"I was diagnosed with Type One Diabetes at the end 1997, at the age of precisely 40. I have, therefore, lived about half of my adult life with the condition. I now find it quite hard to remember what life was like without diabetes, but I can genuinely say that I have not just survived, but prospered in a life with this incurable condition.
Adrian says Type 1 diabetes is just another of life's complications
When I was diagnosed our children were 12, 10 and 7, so I was leading a busy family life at the time of diagnosis. Diabetes doesn’t stop a full, busy and happy family life. We have taken numerous holidays and days out in the UK and in mainland Europe, often involving much driving, and I think we have always done everything that a family would want to do.
So here’s my message for any newly-diagnosed Type Ones. It’s a shock when it happens. Diagnosis with diabetes can seem very negative, with lots of “don’ts” and “can’ts” and to be fair, medical people have to make sure you keep yourself well and don’t do anything to make things worse.
So how about a dozen positives:
- It won’t kill you.
- It won’t even make you feel ill much of the time.
- It won’t stop you doing anything.
- You can eat whatever you want.
- You can refuse food you don’t want and blame diabetes – nobody will dare argue.
- You’ll get free prescriptions for life.

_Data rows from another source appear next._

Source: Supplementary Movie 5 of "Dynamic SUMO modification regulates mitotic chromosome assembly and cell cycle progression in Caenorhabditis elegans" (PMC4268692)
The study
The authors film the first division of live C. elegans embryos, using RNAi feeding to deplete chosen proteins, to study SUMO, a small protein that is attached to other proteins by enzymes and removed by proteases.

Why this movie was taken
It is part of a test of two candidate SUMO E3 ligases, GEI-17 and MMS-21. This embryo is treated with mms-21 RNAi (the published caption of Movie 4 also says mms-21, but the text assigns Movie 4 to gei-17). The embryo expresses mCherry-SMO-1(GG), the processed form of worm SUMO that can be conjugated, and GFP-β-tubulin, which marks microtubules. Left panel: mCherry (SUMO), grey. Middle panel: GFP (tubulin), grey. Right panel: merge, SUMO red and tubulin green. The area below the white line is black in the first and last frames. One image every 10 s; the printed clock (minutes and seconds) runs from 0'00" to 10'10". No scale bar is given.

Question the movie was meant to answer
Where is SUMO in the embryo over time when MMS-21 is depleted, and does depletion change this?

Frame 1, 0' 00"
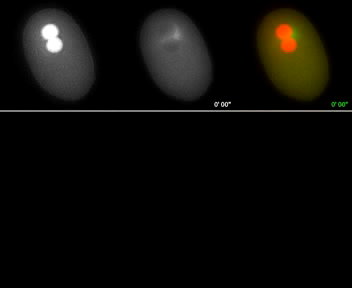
This is a one-cell C. elegans embryo in late prophase: the egg and sperm pronuclei have just met and press against each other near one end, probably the future posterior, where they normally meet. The sperm-derived centrosomes nucleate microtubules that draw the pronuclei together. Normally the joined pair then moves to the cell centre and rotates, the nuclear envelopes break down, and a spindle separates the chromosomes before an unequal division.

SUMO is conjugated to target proteins through E1 and E2 enzymes, often helped by an E3 ligase, and removed by proteases. With MMS-21 depleted, the movie asks whether this E3 is needed to place SUMO as the cell divides; how complete the depletion is cannot be judged here.

For now, mCherry-SMO-1 is strongly concentrated in both pronuclei and dim in the cytoplasm, so nuclear enrichment of SUMO persists under this treatment. The reporter shows total SUMO, both free and conjugated, and the nuclei are too bright to resolve chromosomes. GFP-tubulin forms a focus beside the pronuclear junction, most likely a centrosomal aster, with a fainter arm running between the pronuclei. Tubulin is visibly excluded from at least one pronucleus, which suggests its envelope is still a barrier. No spindle has formed.

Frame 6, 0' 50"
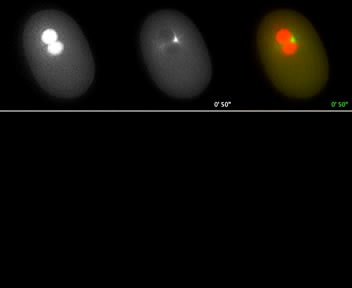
The joined pronuclei are starting to move toward the cell centre, with their envelopes apparently still intact. The pair has shifted a little away from the nearby pole, a slow drift that fits early centration. In other worm embryos, dynein pulling on the astral microtubules drives this movement; that is probably so here, though forces are not seen.

GFP-tubulin now suggests a second, fainter aster across the pronuclear junction from the bright one. If these are the two centrosomes, their axis lies roughly across the egg, so it must still rotate to place the spindle along the long axis; no clear rotation has occurred. The bright aster sharpens abruptly only in the last 10 s, so it may have come into focus rather than suddenly nucleated more microtubules.

Tubulin remains excluded from the pronuclei and mCherry-SMO-1 remains concentrated inside them. MMS-21 RNAi has therefore not abolished nuclear SUMO retention, but chromosome-bound SUMO cannot be assessed yet.

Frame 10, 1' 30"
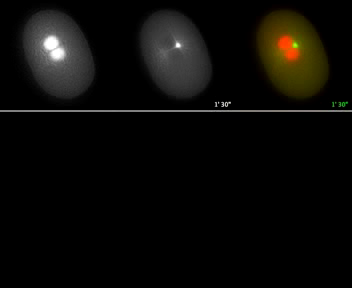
The joined pronuclei are now clearly centring: over 40 s the pair and its bright aster travel together away from the nearby pole, covering roughly half the remaining distance to the cell centre. Their shared movement indicates that the centrosomes stay attached to the nuclear envelopes. In other worm embryos dynein pulls this complex along astral microtubules; here the longer rays spreading from the bright aster fit that mechanism but do not prove it.

Rotation still lags behind centration. The fainter aster persists across the junction, supporting its identity as the second centrosome, and the axis between the two remains roughly across the egg. It is probably faint because it lies out of focus.

mCherry-SMO-1 remains concentrated in two separate pronuclei, with a narrow gap visible between them, so their envelopes probably still hold. Small changes in its brightness reverse between frames and do not indicate SUMO loss. Tubulin exclusion is less distinct at the end, but without SUMO release this is not evidence of envelope breakdown.

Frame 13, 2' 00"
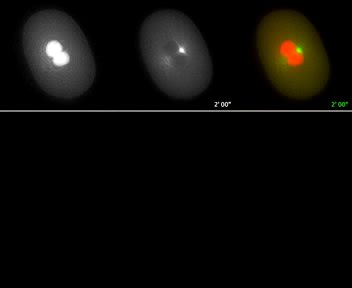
The joined pronuclei have almost reached the cell centre, so centration is nearly complete, while both still act as sealed compartments. They advance steadily with the bright aster attached. GFP-tubulin is now clearly excluded from both pronuclei, and mCherry-SMO-1 shows no release into the cytoplasm, so the weaker exclusion noted at 1' 30" was probably a focus effect.

The second aster now shows short rays across the junction, strengthening its identity as the other centrosome. The axis between the two asters still lies largely across the egg; any tilt is too small to call rotation because the fainter aster is diffuse.

In the last 10 s the gap between the pronuclei closes and the tubulin line running through it fades. The pronuclei may be pressing closer together and displacing microtubules, but a slight tilt and the very bright SUMO signal could also hide the gap; this is not evidence of envelope breakdown. Nuclear SUMO enrichment thus persists through centration under MMS-21 RNAi.

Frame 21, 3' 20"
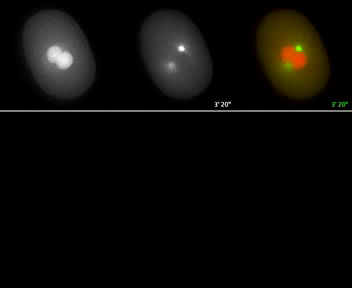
The joined pronuclei have reached the cell centre and begun rotating. After about 2' 30" the bright aster reverses toward the pole the pair came from while the fainter one moves away from it, and the pronuclei pivot in the same sense. Their axis has turned roughly 25° but remains oblique, nearly 60° from the long axis. Cortical dynein pulling unequally on astral microtubules probably supplies the torque. The fainter aster has also become more distinct, through centrosome maturation or better focus.

The nuclear envelopes are probably becoming permeable, the pronucleus nearer the original pole ahead of its partner. Its tubulin-free shadow fades from about 2' 50", while the other stays dark to 3' 00" and fades by 3' 20". From about 3' 10" mCherry-SMO-1 dims, again slightly earlier in the first, then in both. That one is probably the sperm pronucleus, which in other worm embryos is the first to admit tubulin (PMC8956289). A tilt out of focus could also weaken its shadow, since no SUMO loss shows until 3' 10", although the saturated signal would hide a small one. The cytoplasm does not darken in parallel, which argues against general bleaching. The pronuclei keep their round outlines, so breakdown is only starting. No chromosomal SUMO is resolved yet.

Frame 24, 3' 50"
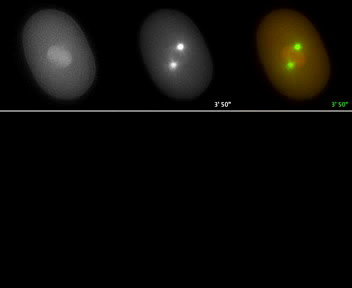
The nuclear envelopes are now losing their barrier function, and the embryo is entering prometaphase. mCherry-SMO-1 falls steadily in both pronuclei over 30 s, from intense to only modestly above the cytoplasm, while the cytoplasmic signal rises slightly. That supports release into the cytoplasm over bleaching, and suggests much of the nuclear SUMO was free or on soluble proteins. The cleft between the pronuclei also blurs into one shared outline. The residual enrichment could be slow mixing within envelope remnants, which persist around the early spindle in other worm embryos, or SUMO still bound there; no chromosomal pattern is resolved.

Faint GFP-tubulin now appears between the asters, probably the first microtubules entering the nuclear space, but no spindle is distinct. The weaker aster sharpens abruptly in the last 10 s, probably by coming into focus. The asters' axis turns roughly another 10° yet remains oblique, so the spindle will start assembling before alignment is complete. MMS-21 RNAi has not prevented SUMO release.

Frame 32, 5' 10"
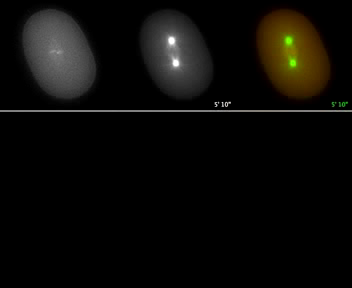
The embryo has passed from prometaphase to a metaphase-like spindle, and mCherry-SMO-1 now marks a narrow band midway between the poles, running across the spindle axis. The residual nuclear SUMO first faded into a diffuse cloud by about 4' 30", as expected for a mixing soluble pool. A faint cleft along the spindle axis divides this cloud between about 4' 20" and 4' 40", and the band emerging at 4' 50" has two halves, one on each side, still distinct at 5' 10". They are most likely the egg and sperm chromosome sets congressing side by side: in other worm embryos, membrane remnants persist between the parental chromosomes until about alignment (PMC8956289). No DNA or membrane marker confirms this. Freely diffusing SUMO could not hold such lines, so this pool is bound, probably conjugated to chromosomal proteins. New conjugation and the gathering of already SUMO-bearing chromosomes could both sharpen it.

GFP-tubulin arcs enclosing the nuclear space narrow into a compact spindle. The poles turn another 30° or so, close to the long axis, and their spacing grows by nearly a fifth, mostly after 4' 40". No chromosome separation is visible. MMS-21 RNAi has therefore not abolished this SUMO band; without a control, a partial reduction cannot be excluded.

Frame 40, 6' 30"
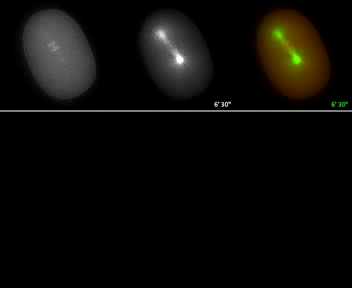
The embryo completes metaphase and enters anaphase. The two half-bands of mCherry-SMO-1 join by 5' 40" into one bright, narrow plate that keeps brightening to 6' 00", consistent with tighter chromosome alignment. SUMO in the whole spindle centre rises by less than a fifth meanwhile, so the plate mainly concentrates SUMO already nearby; conjugation of the surrounding diffuse pool could contribute. The plate thickens at 6' 10" and is two parallel bands by 6' 20", most likely the separating sister chromatids.

Each anaphase band is much dimmer than the plate while the cytoplasm hardly changes, so bleaching is unlikely. At 6' 20" the spindle centre still holds about four fifths of its peak SUMO, so division between two sets explains much of the first drop. By 6' 30" only about three fifths remains; SUMO proteases or release of SUMO-bearing proteins may explain this loss, though focus may contribute. Faint signal linking the bands at 6' 30" could be midzone SUMO, but is too weak to assign.

GFP-tubulin shows pole spacing growing by nearly a fifth before anaphase, and by another tenth or so from 6' 00". The spindle swings back and forth across the long axis and shifts toward one end, probably the posterior. The pole nearer that end swings more, fitting unequal cortical pulling seen in other worm embryos; its diffuse look at 6' 30" may be partly defocus. MMS-21 RNAi has not blocked strong metaphase SUMO accumulation or its decline.

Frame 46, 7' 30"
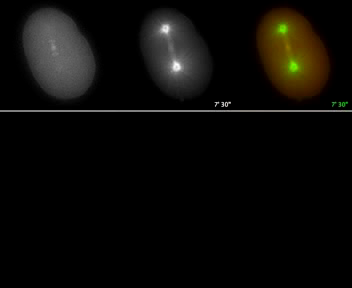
The embryo is in late anaphase and starting cytokinesis, with SUMO now between the separating chromosome sets. GFP-tubulin shows pole spacing growing by another quarter or so, fairly steadily, while the bridge between the poles thins as the spindle is remodelled into a midzone. The spindle rocks hardest as this stretch begins: from 6' 30" to 6' 40" its probable posterior pole crosses about a seventh of the egg's width. It then keeps rocking through smaller arcs, though images 10 s apart may miss the extremes. Both poles end as hollow rings with longer astral rays, fitting centrosome expansion, though better focus may help.

mCherry-SMO-1 on the two bands fades while a faint streak along the axis persists from about 7' 00". By 7' 30" it is a central spot flanked by two weak bands, strengthening the midzone reading of the faint link at 6' 30". The bands' return could be focus or early nuclear SUMO recovery. In other worm embryos, SUMO joins midzone proteins such as AIR-2/Aurora B. MMS-21 RNAi has therefore not abolished midzone SUMO.

From about 7' 10" the cortex indents on one side, level with the midzone: probably an asymmetric early cleavage furrow.

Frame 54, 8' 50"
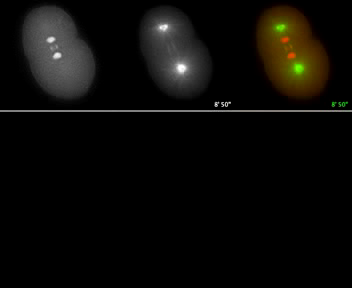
The embryo is in telophase: the daughter nuclei are re-forming and reaccumulating SUMO while cytokinesis advances. mCherry-SMO-1 on the separating chromosome sets is weak until 7' 40", then rises with each image from 8' 00", as the thin bands thicken into bright ovals. This supports the earlier reading of early nuclear recovery. Rebuilt envelopes importing SUMO probably explain it, though renewed conjugation to chromatin could contribute.

The central SUMO spot splits from about 8' 10" into two short streaks that move apart, alongside two parallel GFP-tubulin strands. The midzone bundles have probably opened into a hollow sleeve, seen here in optical section, with SUMO on or near them. Midzone SUMO therefore persists under MMS-21 RNAi.

Pole spacing grows about 15%, almost all of it by 8' 40", and rocking subsides. The probable posterior centrosome flattens across the axis, as in other worm embryos, while the anterior one stays compact. The furrow deepens on one side, confirming asymmetric ingression, but has not reached the midzone.

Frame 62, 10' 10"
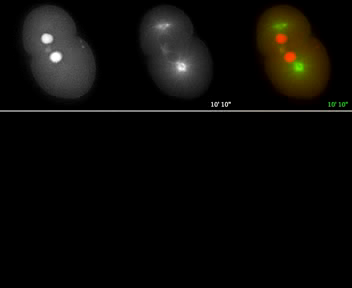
The embryo is in the last stages of its first division: the furrow presses on the midzone while the daughter nuclei rebuild and refill with SUMO. The nuclei grow steadily from small ovals to bright spheres about 1.5 times wider, with mCherry-SMO-1 enriched throughout. That fits resealed envelopes importing SUMO as chromatin decondenses.

From 9' 10" the midzone strand nearer the deeper furrow bows inward, and the two strands converge by 9' 30". The furrow probably gathers the bundles and pushes them toward the opposite side, where an indentation deepens from about 9' 00". Midzone SUMO brightens as the strands gather, then from 9' 40" becomes a single smear and falls back to about its 8' 50" level. It is therefore mostly concentrated and spread again rather than lost. Without a membrane marker, complete separation is not resolved.

Pole spacing no longer grows, so elongation is over. The centrosome in the smaller daughter flattens further and dims, while the other stays a compact ring, supporting the posterior (P1) and anterior (AB) assignments.

Under mms-21 RNAi, SUMO thus completed its cycle from nuclei to metaphase plate, midzone and back. If depletion was effective, another E3, perhaps GEI-17, can support it; subtler changes need a control.

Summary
The one-cell embryo brings its genomes together, separates them on a microtubule spindle and divides unequally. Meanwhile SUMO moves between nuclei, cytoplasm, mitotic chromosomes and midzone. At 0'00" mCherry-SMO-1 fills both pronuclei. The pair centres with its asters by about 2'30", probably pulled by dynein, then rotates. The nuclear envelopes become permeable: tubulin exclusion weakens first in the posterior pronucleus, perhaps from 2'50", and SUMO leaks from 3'10" and spreads into the cytoplasm by 3'50". Freely diffusing SUMO cannot hold a narrow line, so the band emerging from 4'50" is bound, probably conjugated to chromosomal proteins. It begins as two halves, probably the two parental chromosome sets, which join by 5'40" into a plate that peaks at 6'00" and splits at about 6'20" into two dimmer bands.

As the poles spread, SUMO marks the midzone. From 8'00" the daughter nuclei refill, probably by import through rebuilt envelopes. The furrow deepens mainly on one side and gathers the midzone. By 10'10" a larger AB and smaller P1, with SUMO-rich nuclei, are still joined by a SUMO-marked midzone; complete separation is not resolved.

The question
The movie shows clearly where SUMO goes under mms-21 RNAi: pronuclei (0'00" to 3'10"), cytoplasm with a fading nuclear cloud (3'20" to 4'40"), metaphase plate (4'50" to 6'10"), separating bands (6'20"), midzone (from about 7'00") and daughter nuclei (8'00" to 10'10"). No step is abolished, so MMS-21 seems dispensable for this pattern if depletion worked.

The paper's other movies support this. In Movie 2, with no RNAi named, the plate is similarly bright (about 2.9 times its surroundings, against 2.7 here), fades similarly at anaphase, and SUMO leak to chromosome separation takes about 210 s, against about 190 s here. Movie 8, also with no RNAi named, shows the same bands linked by midzone SUMO. In Movie 4, assigned to gei-17 RNAi by the text though not by its caption, no plate or midzone SUMO appears, as in ubc-9 RNAi (Movie 3), yet daughter nuclei refill. GEI-17 is therefore the likelier E3 for mitotic SUMO; it is also the key E3 in worm oocyte meiosis (PMC5222697). With one embryo each and display-scaled images, modest changes remain open. Deciding needs many embryos, proof of MMS-21 loss and a conjugation-defective SUMO.

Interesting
1. Chromosomal SUMO peaks after alignment (6'00") and drops at anaphase; SUMO in the spindle centre falls to about three fifths within 30 s. Splitting cannot explain that loss, so timed protease activity or release of SUMO-bearing proteins is likely, though focus contributes. Movie 2 declines similarly, so this is probably not due to the RNAi. Test: total SUMO per chromosome with a histone marker in z-stacks, with and without protease depletion.

2. Envelope permeabilization precedes full alignment: the aster axis is nearly 60° off the long axis as SUMO starts to leak and about 45° off at 3'50"; the spindle corrects this later. In Movie 2 the pronuclear pair is only about 20° from full rotation at that stage. Whether this is normal variation or due to the RNAi is unknown. Test: compare angle at breakdown across many control and depleted embryos.

3. At 10'10" tiny mCherry-SMO-1 spots lie at the AB edge near the furrow, and a similar spot appears in P1 between 8'40" and 9'30". Movie 8 has such spots too, so they are probably cytoplasmic aggregates or vesicles unrelated to the RNAi. Confidence is low. Test: z-stacks with membrane markers, plus an mCherry-only control.

- You’ll get regular health checks for life.
- You get some really cool techie stuff: pumps, meters etc.
- You can eat sweets and claim it’s a medical necessity. (it sometimes is)
- You can get out of a boring meeting by claiming your blood sugar is low/high.
- You will meet the most awesome people, your fellow diabetics.
I have lived and thrived with diabetes for almost 19 years. Diabetes caused a few weeks of adjustment, with some anxiety – more on the part of my family and friends than me, if the truth be told. But very soon after diagnosis, I resumed the busy and active life that I had always led, and I’ve just carried on that way.
Managing my condition is just a small part of personal care, no different from washing, shaving, going to the loo, getting dressed etc. It fits around what I do just like those other life’s essentials do. I’m not perfect at it, but I manage pretty well. I am hoping to be offered aDAFNE courseat some time, as I still have much to learn about the effect of different foods on blood glucose levels, but apart from that I rely largely on knowledge and support from my fellow Type Ones.
Diabetes doesn’t make your life any worse than it was before. It just adds a complication, like so many other complications that life throws at you at various stages.
So my advice for anyone diagnosed with diabetes: find someone else out there who knows what it’s all about and connect with them. A problem shared is a problem halved? Well, as far as I’m concerned, a “problem” shared stops being a problem and becomes a source of friendship, support, fun and much laughter."